Part 2 of PW2
A new module implementing the custom instruction was created in ./modules/to_grayscale/toGrayscale.v. It implements the required transformation by replacing multiplications with shifts and adds, like you do on paper with partial products.
As1: The original variant needed 30.6 M cpu cycles, 19 M of which the CPU was stalled and ~17 M the bus was idle.
As2: A new executable was created under .programs/grayscale_accelerated to use this custom instruction.
As3: The elapsed cycles dropped to 24.5 M, 18.3 M stalled and for 11.5 M the bus was idle.
As4: You can see a comparison below:

The camera takes pictures with a resolution of 640 * 480 = 307200 pixels, and the program processes each of them inside 2 nested loops, the outer for line, the inner for column.
Disassembling the original program we can see the inner loop executing 33 instructions, most of them adds and shifts.

The accelerated version, however, has 17 instructions less, those arithmetic and logic needed to convert to grayscale.

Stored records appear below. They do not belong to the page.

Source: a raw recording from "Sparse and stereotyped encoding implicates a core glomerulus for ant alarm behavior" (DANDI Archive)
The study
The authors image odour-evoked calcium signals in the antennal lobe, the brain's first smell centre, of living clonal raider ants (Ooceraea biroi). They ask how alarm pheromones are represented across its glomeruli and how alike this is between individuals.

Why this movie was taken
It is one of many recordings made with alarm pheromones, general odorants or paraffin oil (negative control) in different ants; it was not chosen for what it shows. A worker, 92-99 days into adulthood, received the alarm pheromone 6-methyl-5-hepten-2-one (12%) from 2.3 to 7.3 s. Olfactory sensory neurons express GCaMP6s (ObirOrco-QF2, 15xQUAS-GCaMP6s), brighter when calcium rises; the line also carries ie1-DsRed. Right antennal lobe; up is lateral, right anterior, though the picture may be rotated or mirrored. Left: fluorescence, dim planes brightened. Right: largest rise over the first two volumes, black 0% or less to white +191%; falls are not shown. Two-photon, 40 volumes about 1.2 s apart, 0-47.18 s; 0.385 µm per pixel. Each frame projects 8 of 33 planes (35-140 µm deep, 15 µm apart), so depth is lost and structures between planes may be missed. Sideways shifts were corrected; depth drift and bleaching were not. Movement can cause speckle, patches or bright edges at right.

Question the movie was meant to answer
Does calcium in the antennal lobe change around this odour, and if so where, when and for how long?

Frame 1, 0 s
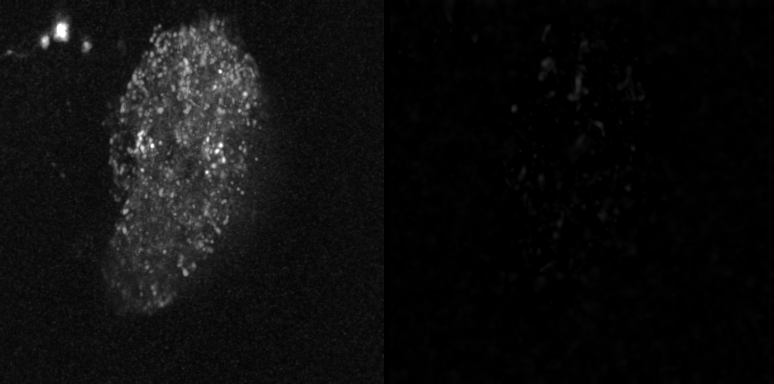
The antennal lobe is at rest, about two seconds before the alarm pheromone arrives. It is built of glomeruli, knots of neuropil where axons of olfactory sensory neurons from the antenna meet local interneurons and projection neurons. In insects generally, neurons sharing a receptor converge on the same glomerulus, so an odour's identity becomes a pattern of active glomeruli; ants have about 500. Odour opens receptor channels formed with Orco, the antennal neurons fire, and calcium enters their terminals. Because GCaMP6s is driven by Orco, it reports this sensory input, not the lobe's output neurons.

Resting GCaMP6s fluorescence fills an elongated lobe packed with fine grains, probably axon varicosities and small bundles, with brighter clusters midway along both flanks. Stacked planes blur individual glomeruli together. The few very bright bodies outside the lobe are of uncertain identity, possibly cells carrying DsRed. The change map holds only faint specks and short streaks, as expected for a volume that is itself half of the baseline; they probably reflect noise and slight movement more than firing.

The experiment asks whether 6-methyl-5-hepten-2-one, a ketone, recruits a few glomeruli or many, and how long their calcium stays raised.

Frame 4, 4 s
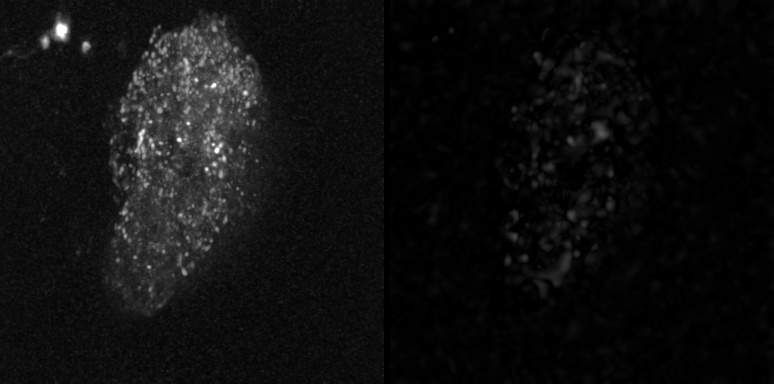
Sensory input to the antennal lobe has changed little just over a second into the alarm pheromone. Resting GCaMP6s fluorescence does not visibly climb across the lobe, and no large block of glomeruli lights up. The change map instead gains weak, scattered grains throughout the neuropil. These had already appeared around odour onset, too early to credit to the ketone, and the first two volumes look quiet partly because they are their own baseline. Single grains also brighten, dim or appear, including one between the two flank clusters, so slight movement in depth probably explains much of the speckle.

A small patch beside one flank cluster is the clearest spot so far, with a rise of about 40%. It was already up by about a quarter in the volume that began as the odour valve opened, together with the speckle, so drift of a bright cluster into the imaged planes is as likely as calcium. In a second trial of the same odour in this ant, the matching site stays near baseline throughout the pulse, which favours drift. On the opposite flank, toward the broad end, another spot is just beginning to show, at about 15%; it is still too faint to tell from the grains. A second, curved patch near the narrow end has also appeared only now.

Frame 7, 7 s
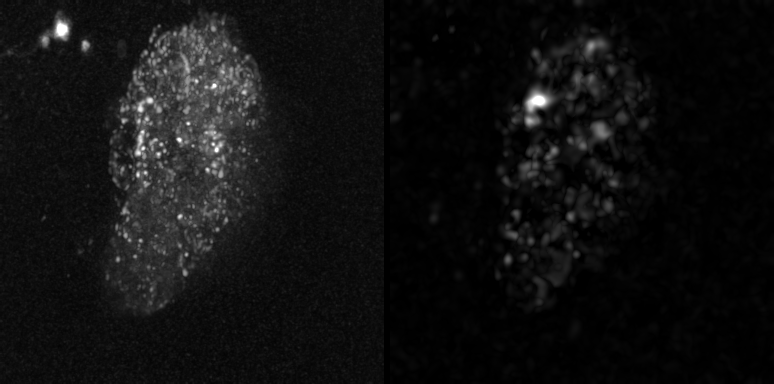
Sensory axon terminals in one spot are now taking in calcium strongly, very probably in response to the alarm pheromone. On the flank opposite the earlier candidate, toward the broad end, a compact patch jumps from about 15% to 90% above baseline some 2.5 s after odour onset, holds for a second volume, then reaches the top of the map's scale as the pulse nears its end. A smaller spot just beside it climbs in step, from about 5% to 35%, 45% and 100%. The first jump comes while the grains of the rest of the lobe barely move, so a depth shift does not easily explain it. The same site lights up by 5 s in a second trial of this odour in the same ant, as expected if one glomerulus, perhaps with a neighbour, receives axons tuned to this ketone. The lag probably combines odour travel, slow GCaMP6s kinetics and volume-by-volume sampling.

In the latest volume, grains along that flank also brighten, weaker patches spread through the neuropil, and a curved strand near the broad end stands out. The grains shift more at this step, so movement probably adds the spread and some of the final jump. The earlier candidate brightens only then, with the speckle, which again suits depth better than odour input.

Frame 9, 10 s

Assuming 1 instruction per cycle it saves 17 * 640 * 480 = 5222400 fetches, decodes and executes. Comparing the numbers above 30.6 M - 24.5 M is indeed around 5 M. The stalled count didn't drop that much because adds and shifts execute in 1CC, and the bus is idle when the CPU does math (it does not read any data from DRAM or camera), and the same 5M CC difference is observed.
=========================OLD README BELOW=============================
The virtual prototype consists of three directories:
- modules: This directory contains the several modules that are contained in the SOC. Add your own modules in this directory. Most modules also contain a
docdirectory with documentation. - programms: This directory contains the "hello world" template that can be used as basis for your own programms.
- systems: This directory contains all the required files for the "top level" of the SOC.
To be able to build the Virtual Prototype hardware, there are several files:
- systems/singleCore/scripts/gecko4_or1420.tcl: This file contains the pin-mapping of the top level to the FPGA-pins. For the add-on board they are already contained as remarks, for the one's of the GECKO4Education you can visit the wiki page.
- systems/singleCore/config/project.device.intel: This file contains the definitions of the FPGA used on the GECKO4Education. Do not modify this file.
- systems/singleCore/config/project.files: This file contains a list with all Verilog files that are required to build the Virtual Prototype. If you add modules, you have also to modify this file such that the modules are found.
- systems/singleCore/config/project.intel: This file contains generic commands for the Intel Quartus Lite tool. Do not modify this file.
- systems/singleCore/config/project.qsf: This file is responsible to include the gecko4_or1420.tcl file. Do not modify this file.
- systems/singleCore/config/project.toplevel: This file contains the name of the top-level module. Normally you should not have to modify this file.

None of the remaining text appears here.